PROJECT SUMMARY / ABSTRACT Heart failure, a leading cause of hospitalization and one of the primary driving forces behind rising healthcare costs, is a complex disease that is a result of the interplay among multiple genes in combination with lifestyle and environmental factors. Previous large-scale human genome-wide association studies to identify genetic variation underlying the heart failure disease spectrum have yielded limited insights. As part of my PhD thesis, we turned to a systems genetics resource, called the Hybrid Mouse Diversity Panel, to characterize cardiac structural and functional changes under chronic isoproterenol stress over 3 weeks. We identified Myh14 as a top candidate for left ventricular mass hypertrophy. Using a genetically modified Myh14 knockout mouse line, we validated Myh14 as a novel modifier gene for left ventricular hypertrophy secondary to chronic isoproterenol stimulation. This proposal describes a five-year mentored physician-scientist training program to further define the role of Myh14 in stress-induced cardiac remodeling. We hypothesize that Myh14 is a negative regulator of hypertrophy. Based on prioritization using systems genetics and experimental findings, we have outlined a series of molecular biology, cell biology, and mouse genetics approaches to test whether Myh14 deficiency leads to alteration in hypertrophic, Wnt/β-catenin and FOXO1 signaling. The proposed research will provide fundamental insights into how Myh14 modulates stress-induced cardiac remodeling and open a new understanding of how common genetic variation plays a role in stress-induced cardiac remodeling. The outlined program will allow the candidate to develop a mastery in the functional validation of novel candidate genes in cardiac remodeling using molecular biology, cell biology and mouse genetics techniques towards the long-term goal of understanding how genetic variation modifies cardiovascular disease in humans. The intensive research plan will allow the candidate to embark upon this research project, while having the necessary mentorship and support needed towards the goal of maturing into an independent investigator. The aims of this project are aligned with the major strategic goal of NIH and NHLBI to improve our understanding of the molecular and physiologic basis of health and disease.

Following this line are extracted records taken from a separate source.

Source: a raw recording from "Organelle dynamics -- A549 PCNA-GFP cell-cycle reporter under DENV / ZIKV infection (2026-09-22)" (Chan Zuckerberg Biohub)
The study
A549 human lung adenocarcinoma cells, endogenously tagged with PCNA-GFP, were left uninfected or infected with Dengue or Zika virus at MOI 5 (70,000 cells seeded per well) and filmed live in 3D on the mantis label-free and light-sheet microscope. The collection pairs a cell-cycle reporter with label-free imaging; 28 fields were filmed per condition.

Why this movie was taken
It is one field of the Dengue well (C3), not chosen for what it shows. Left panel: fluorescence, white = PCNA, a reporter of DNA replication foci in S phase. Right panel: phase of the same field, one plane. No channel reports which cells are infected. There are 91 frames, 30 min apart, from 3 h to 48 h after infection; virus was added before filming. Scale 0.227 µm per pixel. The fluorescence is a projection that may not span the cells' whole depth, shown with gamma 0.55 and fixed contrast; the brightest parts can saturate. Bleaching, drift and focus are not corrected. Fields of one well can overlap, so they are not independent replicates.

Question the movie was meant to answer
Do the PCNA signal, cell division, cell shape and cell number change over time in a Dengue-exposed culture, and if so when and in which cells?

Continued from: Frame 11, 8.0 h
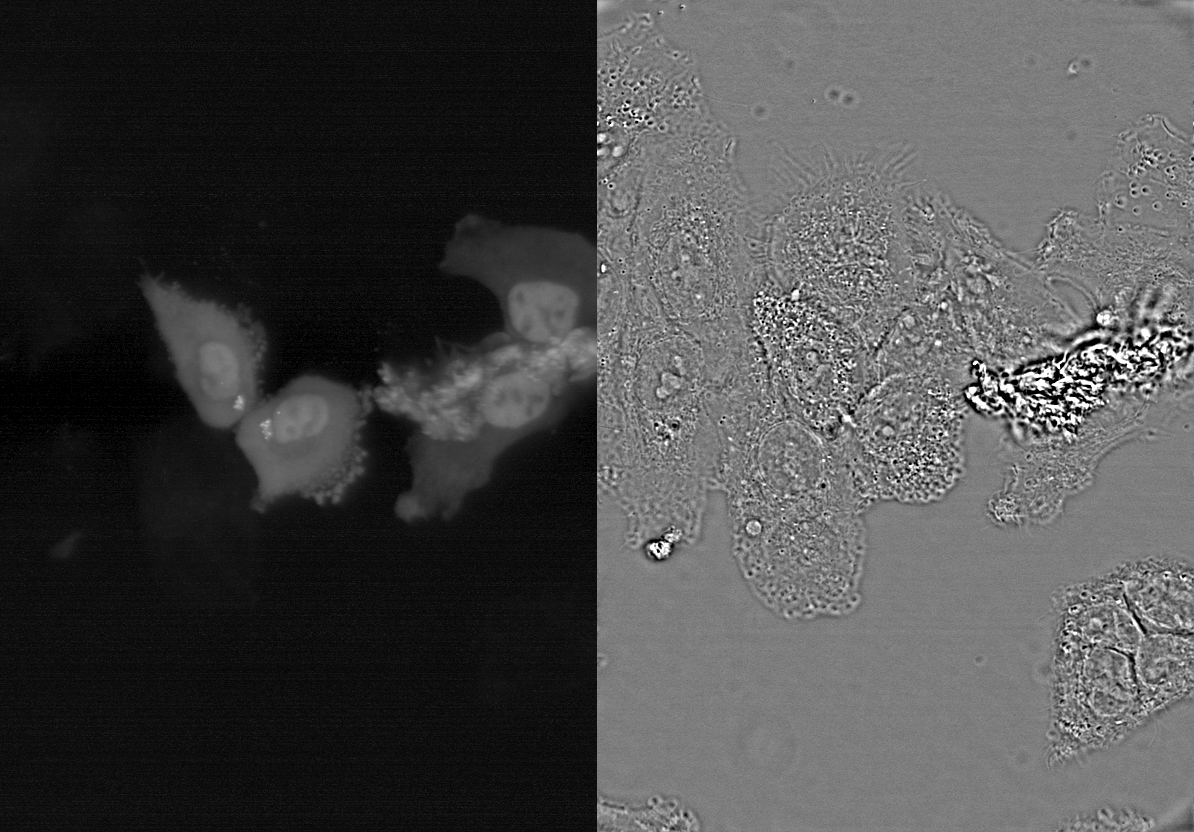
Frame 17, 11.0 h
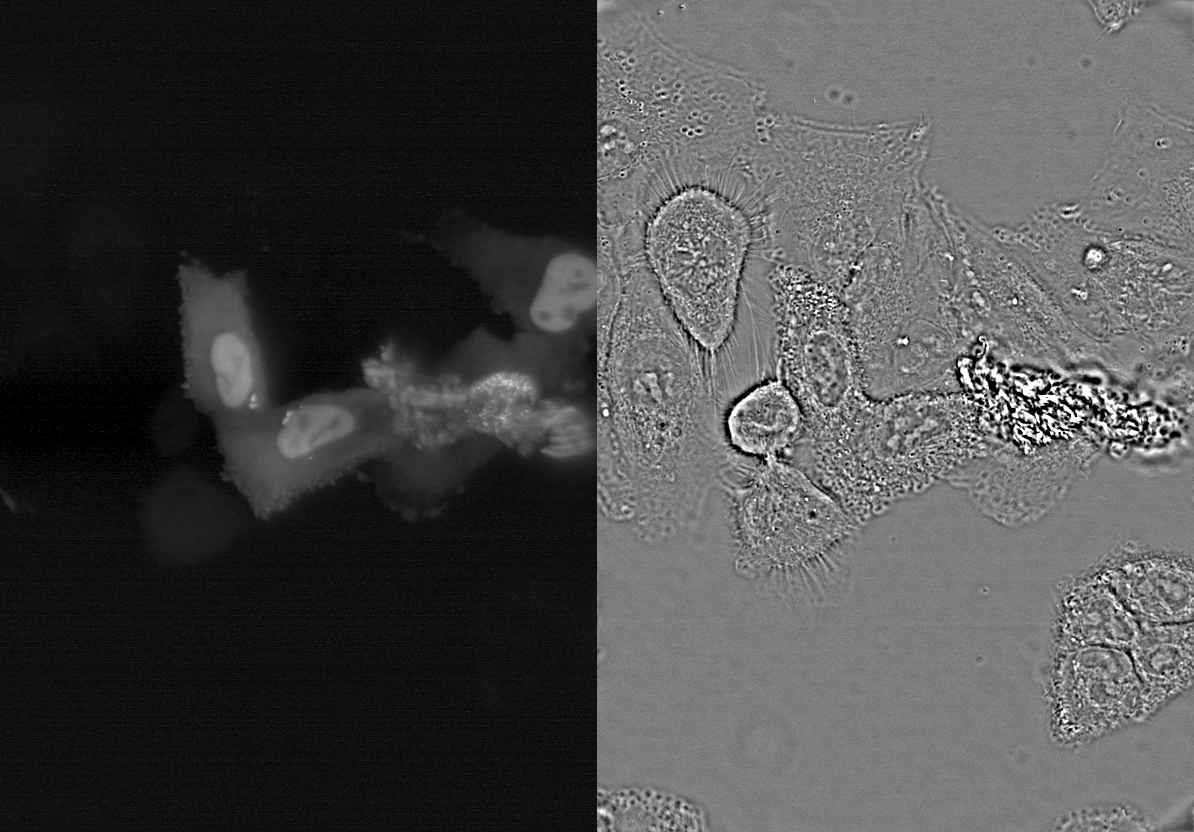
One daughter of the second division commits to a new round of DNA replication. Fine PCNA foci first show in the nucleus beside the clump at 10.5 h and fill it brightly by 11 h, as expected when clamps load at early-S origins. Born around 6 to 6.5 h, it spent only about four hours in G1, so exposure did not impose a long G1 arrest here. Its sister still has smooth PCNA, so the two differ in timing. The first pair's nuclei also stay smooth, consistent with G1, while their inherited puncta persist outside them.

Weakly labelled cells are cycling too. Below the first pair, one narrows at 10.5 h and by 11 h forms two bodies joined by a thin neck, probably cytokinesis. Another rounds up to their upper left, with retraction fibres and no clear nuclear outline, probably prometaphase. The unlabelled cell that contracted at 8 h blebs vigorously as two lobes at 8.5 h, then respreads by 9 h, suggesting division, though its daughters are not clearly resolved.

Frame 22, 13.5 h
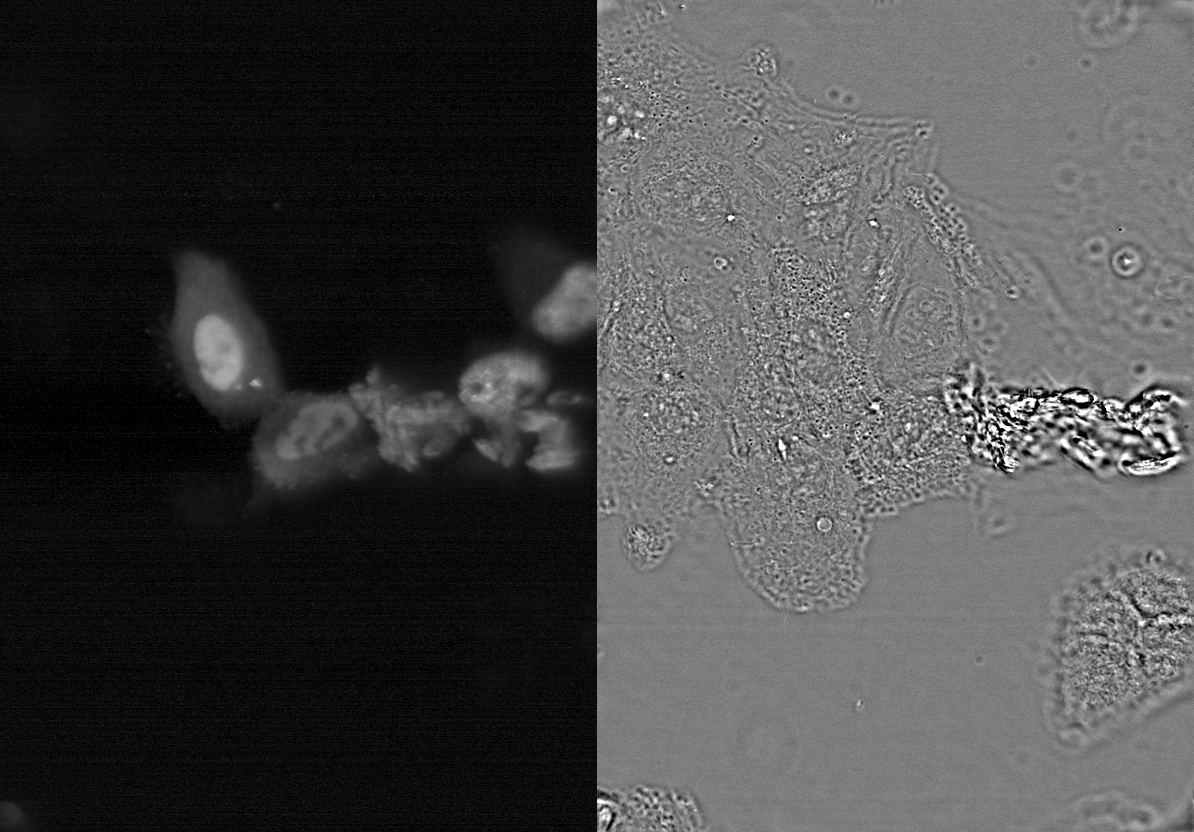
The daughter beside the clump continues replicating its DNA, about 3 h after its first foci. PCNA foci become denser and brighter through 13 h, filling the nucleus except for the dark nucleoli. That fits many active forks in early to mid S, without the few large foci of late S. Its nucleus also moves out from the clump toward its sister. The sister stays smooth until 13 h; its mottling at 13.5 h could be the start of S, but softer focus makes that uncertain.

In the first pair, both nuclei still lack replication foci, fitting continued G1. The upper one keeps bright puncta outside its nucleus, while the lower one's puncta fade.

The weakly labelled culture keeps dividing. The prometaphase-like cell splits into two blebbing bodies by 11.5 h and respreads by 12 h. Its lower-left neighbour rounds by 12.5 h, becomes two blebbing bodies by 13 h and flattens by 13.5 h. Exposure therefore causes no evident mitotic arrest in these cells, though their infection status is unknown.

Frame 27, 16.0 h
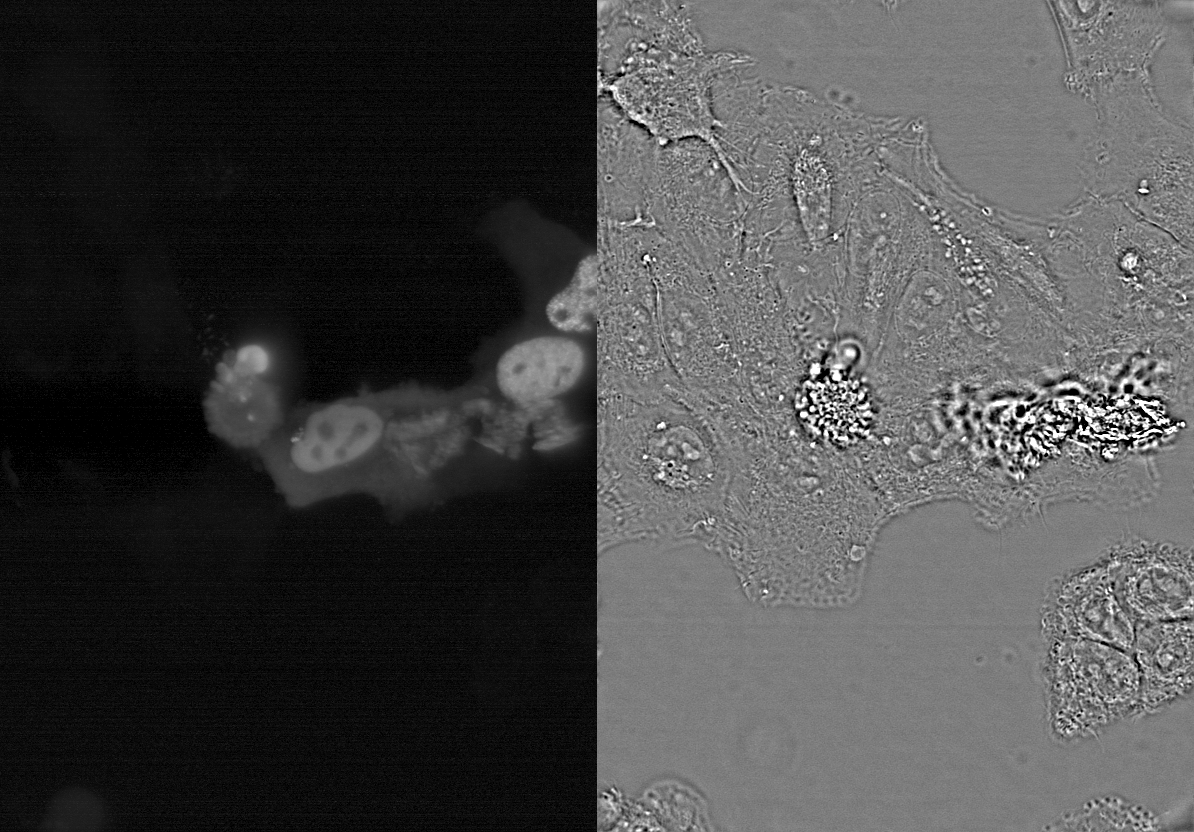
The upper daughter of the first pair dies between 15.5 and 16 h, probably by apoptosis. It was spread with an intact, focus-free nucleus, then shrinks into a blebbed, highly refractile body; PCNA loses its nuclear outline and concentrates in a compact blob, with small fragments strewn over the vacated ground. Mitosis is unlikely: the cell had shown no S phase and is fragmenting. It still carried bright puncta until 15.5 h, so damage from the faulty previous mitosis is as plausible as Dengue. Its sister survives, with smooth PCNA, weak puncta and a broader cell body, still fitting G1.

In the second pair, both nuclei hold strong foci at 14 h, confirming that the sister is also in S, about 3.5 h behind. The two nuclei stay apart and can be followed without a gap. The early replicator, next to the clump, loses its foci between 14.5 and 16 h and becomes nearly even, so its S phase lasted only about five hours; no stage of few large foci was caught, though soft focus at 15 h could hide one. The later replicator still holds coarse foci at 16 h.

The unlabelled cell at the upper left contracts, leaving thick fibres; its fate is unclear.

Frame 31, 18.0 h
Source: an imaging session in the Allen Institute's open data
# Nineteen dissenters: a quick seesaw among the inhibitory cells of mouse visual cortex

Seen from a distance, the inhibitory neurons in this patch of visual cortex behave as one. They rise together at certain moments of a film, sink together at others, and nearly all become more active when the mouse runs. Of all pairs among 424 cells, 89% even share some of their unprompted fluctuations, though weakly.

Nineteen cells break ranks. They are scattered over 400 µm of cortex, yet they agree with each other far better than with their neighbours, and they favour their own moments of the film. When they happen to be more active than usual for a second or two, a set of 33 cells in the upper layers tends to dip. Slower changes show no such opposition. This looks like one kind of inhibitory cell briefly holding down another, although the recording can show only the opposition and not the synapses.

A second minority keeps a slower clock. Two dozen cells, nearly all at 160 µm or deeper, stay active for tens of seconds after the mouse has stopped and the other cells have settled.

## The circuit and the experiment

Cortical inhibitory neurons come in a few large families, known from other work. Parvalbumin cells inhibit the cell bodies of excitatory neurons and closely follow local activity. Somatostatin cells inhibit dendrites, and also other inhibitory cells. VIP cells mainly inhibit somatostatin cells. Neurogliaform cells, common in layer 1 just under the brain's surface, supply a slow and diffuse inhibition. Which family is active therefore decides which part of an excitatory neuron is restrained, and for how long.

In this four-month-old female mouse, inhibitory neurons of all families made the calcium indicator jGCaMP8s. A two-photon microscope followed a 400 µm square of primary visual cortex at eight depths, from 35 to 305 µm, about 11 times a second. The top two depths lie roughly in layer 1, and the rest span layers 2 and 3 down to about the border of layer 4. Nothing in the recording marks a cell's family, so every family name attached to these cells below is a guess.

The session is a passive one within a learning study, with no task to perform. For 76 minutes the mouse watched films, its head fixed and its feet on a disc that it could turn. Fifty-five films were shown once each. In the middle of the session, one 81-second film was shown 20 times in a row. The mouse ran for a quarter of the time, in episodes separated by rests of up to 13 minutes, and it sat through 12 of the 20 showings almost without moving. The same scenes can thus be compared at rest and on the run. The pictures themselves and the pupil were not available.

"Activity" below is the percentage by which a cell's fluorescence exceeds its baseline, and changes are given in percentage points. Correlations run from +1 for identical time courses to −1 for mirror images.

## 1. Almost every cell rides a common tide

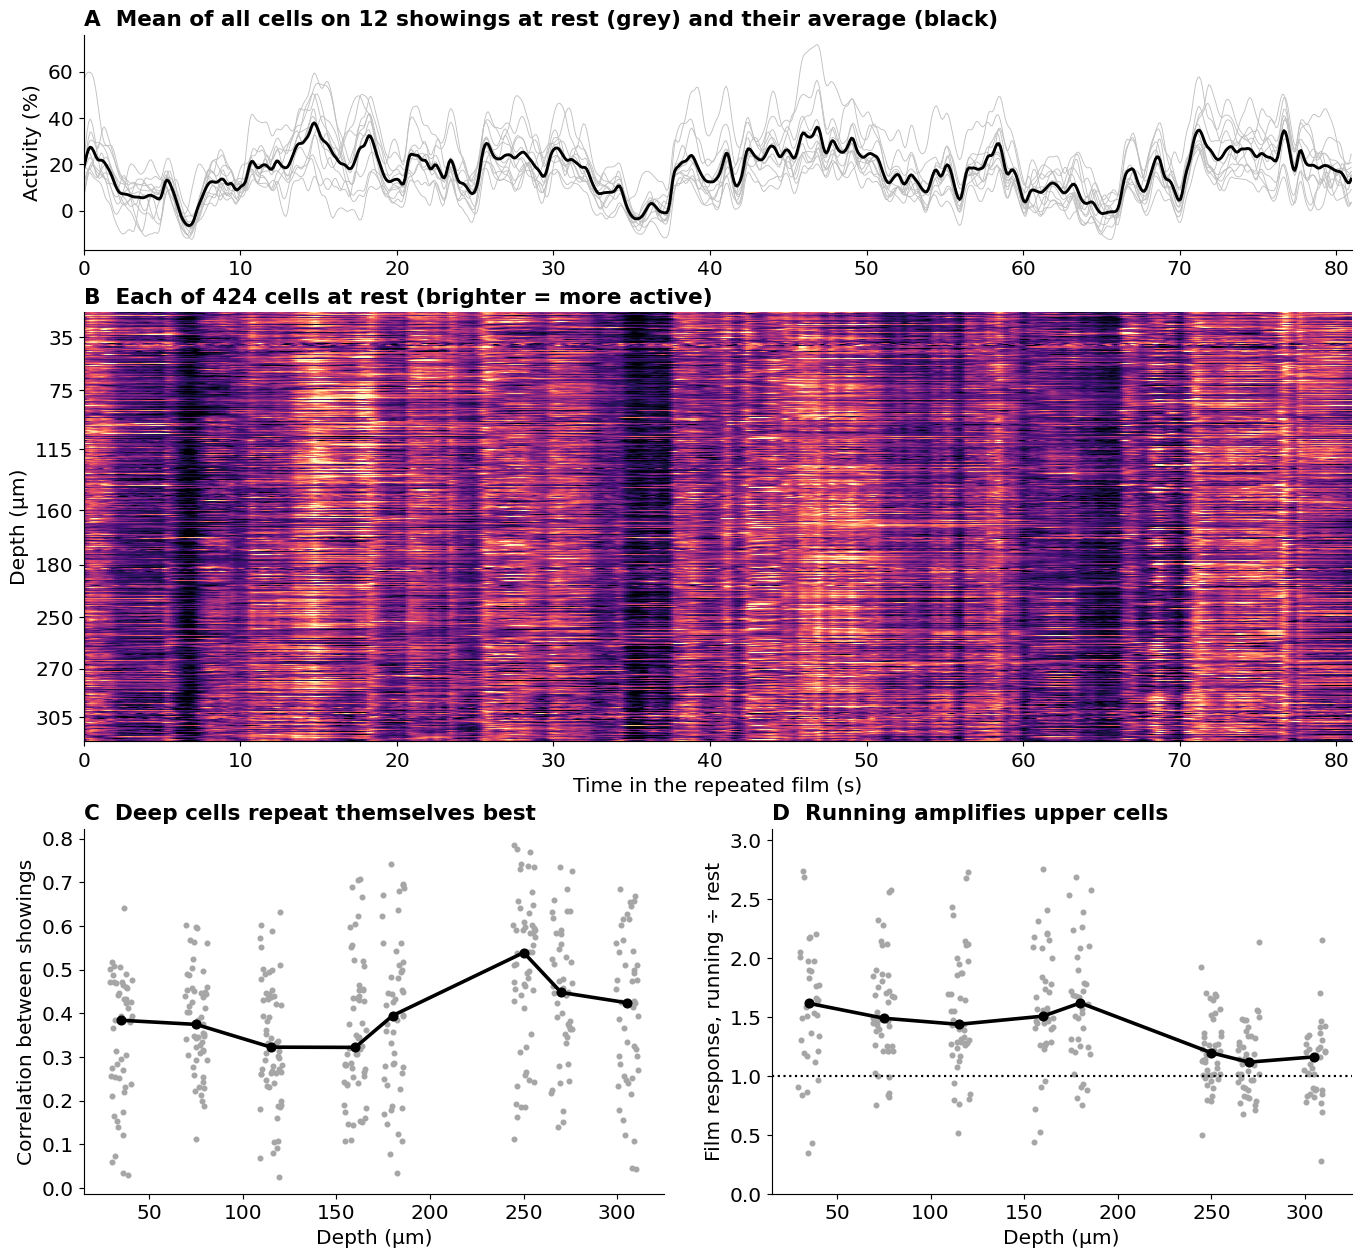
At rest, 421 of the 424 cells followed the repeated film more consistently than chance allows. The typical cell's response correlated at 0.40 between two single showings, where chance rarely exceeded 0.06. Much of the response was common to all depths (panels A and B). One shared time course carried 43% of the repeatable variation, including three troughs in which nearly the whole population went quiet. The share was the same in the brightest cells, which are least tainted by the glow of surrounding fibres.

The differences between cells were nevertheless informative. Their joint pattern identified which of the film's 81 seconds was on the screen 91% of the time, on showings set aside for the test. Their average activity alone managed 2 to 3%.

The three cells that failed to follow the film at rest were far from idle: running raised them by 83 to 150 points. This population held no sizeable reserve of cells that respond to nothing, although a wholly silent cell could have escaped detection.

The likely cause of the tide is that inhibitory cells pool input from many excitatory neighbours, and so report how strongly a scene drives the region as a whole.

## 2. Running amplifies the film in the upper 180 µm, and much less below

Running raised activity in 379 cells and lowered it in 9. That is the expected result, since all three best-studied families are known to increase their activity with running during visual stimulation (Pakan and colleagues, eLife, 2016). More particular is how the effect depended on depth (panel D above, where seven cells lie beyond the scale).

At each of the five depths from 35 to 180 µm, running enlarged a typical cell's resting pattern of response about one and a half times. At the next depths imaged, 250 to 305 µm, the factor was only 1.15. The step appeared in each of the three running episodes that fell within the repeated film. Running also lifted the overall level more in the upper cells, by a median of 39 points against 21.

The deep cells were the better witnesses to the film (panel C). Their responses correlated at 0.46 between showings, against 0.36 higher up. Fifty deep cells identified the second of the film 75% of the time, whereas fifty cells from shallower depths achieved 56 to 60%.

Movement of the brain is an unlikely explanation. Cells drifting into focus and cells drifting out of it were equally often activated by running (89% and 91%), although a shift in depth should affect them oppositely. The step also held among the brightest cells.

项目摘要 /摘要 心力衰竭，住院的主要原因，以及医疗保健崛起的主要动力之一 成本是一种复杂的疾病，是多个基因与生活方式结合的相互作用的结果 和环境因素。以前的大型人类基因组关联研究以鉴定遗传 心力衰竭疾病频谱的变异产生了有限的见解。作为我博士学位论文的一部分， 我们转向了一个系统的遗传资源，称为混合小鼠多样性面板，以表征心脏 在3周内，慢性异丙肾上腺素应激下的结构和功能变化。我们将MYH14确定为 左心室质量肥大的最高候选者。使用转基因的MYH14敲除鼠标线， 我们验证了MYH14作为继发于慢性异丙肾上腺素的左心室肥大的新型修饰剂基因 刺激。 该提案描述了一项为期五年的身体科学家培训计划，以进一步定义 MYH14在压力引起的心脏重塑中。我们假设MYH14是 肥大。基于使用系统遗传学和实验发现的优先级，我们概述了一个 一系列分子生物学，细胞生物学和小鼠遗传学方法测试MYH14缺乏症是否缺乏 导致肥厚，Wnt/β-catenin和FoxO1信号的改变。拟议的研究将提供 关于MYH14如何调节压力引起的心脏重塑的基本见解并打开新的 了解常见遗传变异如何在压力诱导的心脏重塑中起作用。 概述的程序将使候选人能够在新颖的功能验证中掌握掌握 使用分子生物学，细胞生物学和小鼠遗传学技术的心脏重塑中的候选基因 朝着了解遗传变异如何改变人类心血管疾病的长期目标。 密集的研究计划将使候选人能够启动该研究项目，同时拥有 为了将目标置于独立研究者的目标所需的必要精神和支持。这 该项目的目标与NIH和NHLBI的主要战略目标保持一致，以提高我们对 健康和疾病的分子和生理基础。